[Description of the task]: I would like the records restated word for word, without the pictures.

# # #

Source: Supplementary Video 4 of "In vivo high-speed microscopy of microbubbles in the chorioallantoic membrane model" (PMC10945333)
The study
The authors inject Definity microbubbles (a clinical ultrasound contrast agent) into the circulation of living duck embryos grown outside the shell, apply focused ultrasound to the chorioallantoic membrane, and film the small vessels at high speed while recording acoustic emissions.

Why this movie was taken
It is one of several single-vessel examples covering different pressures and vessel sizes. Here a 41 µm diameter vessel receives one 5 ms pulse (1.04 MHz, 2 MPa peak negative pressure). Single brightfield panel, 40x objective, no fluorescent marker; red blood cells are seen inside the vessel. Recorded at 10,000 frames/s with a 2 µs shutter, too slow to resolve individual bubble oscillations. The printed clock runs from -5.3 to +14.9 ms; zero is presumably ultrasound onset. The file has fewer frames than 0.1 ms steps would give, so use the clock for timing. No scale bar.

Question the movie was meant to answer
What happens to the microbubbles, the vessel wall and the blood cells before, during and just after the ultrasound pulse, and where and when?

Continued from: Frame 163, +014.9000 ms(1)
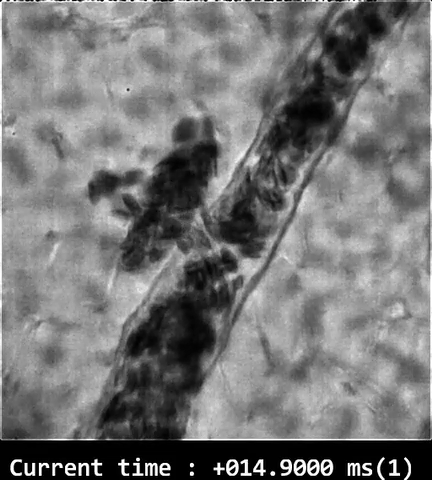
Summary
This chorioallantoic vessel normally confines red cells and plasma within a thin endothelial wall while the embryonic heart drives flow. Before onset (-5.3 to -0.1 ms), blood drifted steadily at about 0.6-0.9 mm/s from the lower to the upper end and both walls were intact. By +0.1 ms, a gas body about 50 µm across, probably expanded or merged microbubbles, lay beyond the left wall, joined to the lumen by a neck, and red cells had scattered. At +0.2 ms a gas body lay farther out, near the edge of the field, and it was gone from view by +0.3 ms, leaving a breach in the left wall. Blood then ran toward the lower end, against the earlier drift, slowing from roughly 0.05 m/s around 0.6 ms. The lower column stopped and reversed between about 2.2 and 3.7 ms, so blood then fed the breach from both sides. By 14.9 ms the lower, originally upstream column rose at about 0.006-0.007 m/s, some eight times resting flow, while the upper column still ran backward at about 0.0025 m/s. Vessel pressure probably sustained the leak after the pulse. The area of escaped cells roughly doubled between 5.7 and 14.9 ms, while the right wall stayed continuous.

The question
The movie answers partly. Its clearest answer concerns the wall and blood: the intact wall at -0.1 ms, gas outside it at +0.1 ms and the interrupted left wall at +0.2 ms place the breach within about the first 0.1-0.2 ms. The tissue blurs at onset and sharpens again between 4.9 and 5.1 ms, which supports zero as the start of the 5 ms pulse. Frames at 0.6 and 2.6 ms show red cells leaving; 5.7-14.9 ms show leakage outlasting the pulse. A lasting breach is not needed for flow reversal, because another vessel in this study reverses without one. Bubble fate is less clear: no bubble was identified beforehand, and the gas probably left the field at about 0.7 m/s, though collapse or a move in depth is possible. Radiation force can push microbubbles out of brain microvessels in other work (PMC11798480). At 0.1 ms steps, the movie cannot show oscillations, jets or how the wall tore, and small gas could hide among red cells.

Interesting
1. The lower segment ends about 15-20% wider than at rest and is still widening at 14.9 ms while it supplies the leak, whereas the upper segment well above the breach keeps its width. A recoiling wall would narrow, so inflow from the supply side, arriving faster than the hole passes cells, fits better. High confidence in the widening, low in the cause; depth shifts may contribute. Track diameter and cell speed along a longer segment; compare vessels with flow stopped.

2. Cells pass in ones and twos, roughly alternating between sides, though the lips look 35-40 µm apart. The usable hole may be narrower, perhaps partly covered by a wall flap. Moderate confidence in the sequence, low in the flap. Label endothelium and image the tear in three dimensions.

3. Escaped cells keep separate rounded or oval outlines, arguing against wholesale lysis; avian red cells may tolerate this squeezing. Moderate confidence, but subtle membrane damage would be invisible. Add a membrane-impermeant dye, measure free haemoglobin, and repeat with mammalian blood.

# # #

[Response area]:
Source: Supplementary Video 4 of "In vivo high-speed microscopy of microbubbles in the chorioallantoic membrane model" (PMC10945333)
The study
The authors inject Definity microbubbles (a clinical ultrasound contrast agent) into the circulation of living duck embryos grown outside the shell, apply focused ultrasound to the chorioallantoic membrane, and film the small vessels at high speed while recording acoustic emissions.

Why this movie was taken
It is one of several single-vessel examples covering different pressures and vessel sizes. Here a 41 µm diameter vessel receives one 5 ms pulse (1.04 MHz, 2 MPa peak negative pressure). Single brightfield panel, 40x objective, no fluorescent marker; red blood cells are seen inside the vessel. Recorded at 10,000 frames/s with a 2 µs shutter, too slow to resolve individual bubble oscillations. The printed clock runs from -5.3 to +14.9 ms; zero is presumably ultrasound onset. The file has fewer frames than 0.1 ms steps would give, so use the clock for timing. No scale bar.

Question the movie was meant to answer
What happens to the microbubbles, the vessel wall and the blood cells before, during and just after the ultrasound pulse, and where and when?

Continued from: Frame 163, +014.9000 ms(1)
Summary
This chorioallantoic vessel normally confines red cells and plasma within a thin endothelial wall while the embryonic heart drives flow. Before onset (-5.3 to -0.1 ms), blood drifted steadily at about 0.6-0.9 mm/s from the lower to the upper end and both walls were intact. By +0.1 ms, a gas body about 50 µm across, probably expanded or merged microbubbles, lay beyond the left wall, joined to the lumen by a neck, and red cells had scattered. At +0.2 ms a gas body lay farther out, near the edge of the field, and it was gone from view by +0.3 ms, leaving a breach in the left wall. Blood then ran toward the lower end, against the earlier drift, slowing from roughly 0.05 m/s around 0.6 ms. The lower column stopped and reversed between about 2.2 and 3.7 ms, so blood then fed the breach from both sides. By 14.9 ms the lower, originally upstream column rose at about 0.006-0.007 m/s, some eight times resting flow, while the upper column still ran backward at about 0.0025 m/s. Vessel pressure probably sustained the leak after the pulse. The area of escaped cells roughly doubled between 5.7 and 14.9 ms, while the right wall stayed continuous.

The question
The movie answers partly. Its clearest answer concerns the wall and blood: the intact wall at -0.1 ms, gas outside it at +0.1 ms and the interrupted left wall at +0.2 ms place the breach within about the first 0.1-0.2 ms. The tissue blurs at onset and sharpens again between 4.9 and 5.1 ms, which supports zero as the start of the 5 ms pulse. Frames at 0.6 and 2.6 ms show red cells leaving; 5.7-14.9 ms show leakage outlasting the pulse. A lasting breach is not needed for flow reversal, because another vessel in this study reverses without one. Bubble fate is less clear: no bubble was identified beforehand, and the gas probably left the field at about 0.7 m/s, though collapse or a move in depth is possible. Radiation force can push microbubbles out of brain microvessels in other work (PMC11798480). At 0.1 ms steps, the movie cannot show oscillations, jets or how the wall tore, and small gas could hide among red cells.

Interesting
1. The lower segment ends about 15-20% wider than at rest and is still widening at 14.9 ms while it supplies the leak, whereas the upper segment well above the breach keeps its width. A recoiling wall would narrow, so inflow from the supply side, arriving faster than the hole passes cells, fits better. High confidence in the widening, low in the cause; depth shifts may contribute. Track diameter and cell speed along a longer segment; compare vessels with flow stopped.

2. Cells pass in ones and twos, roughly alternating between sides, though the lips look 35-40 µm apart. The usable hole may be narrower, perhaps partly covered by a wall flap. Moderate confidence in the sequence, low in the flap. Label endothelium and image the tear in three dimensions.

3. Escaped cells keep separate rounded or oval outlines, arguing against wholesale lysis; avian red cells may tolerate this squeezing. Moderate confidence, but subtle membrane damage would be invisible. Add a membrane-impermeant dye, measure free haemoglobin, and repeat with mammalian blood.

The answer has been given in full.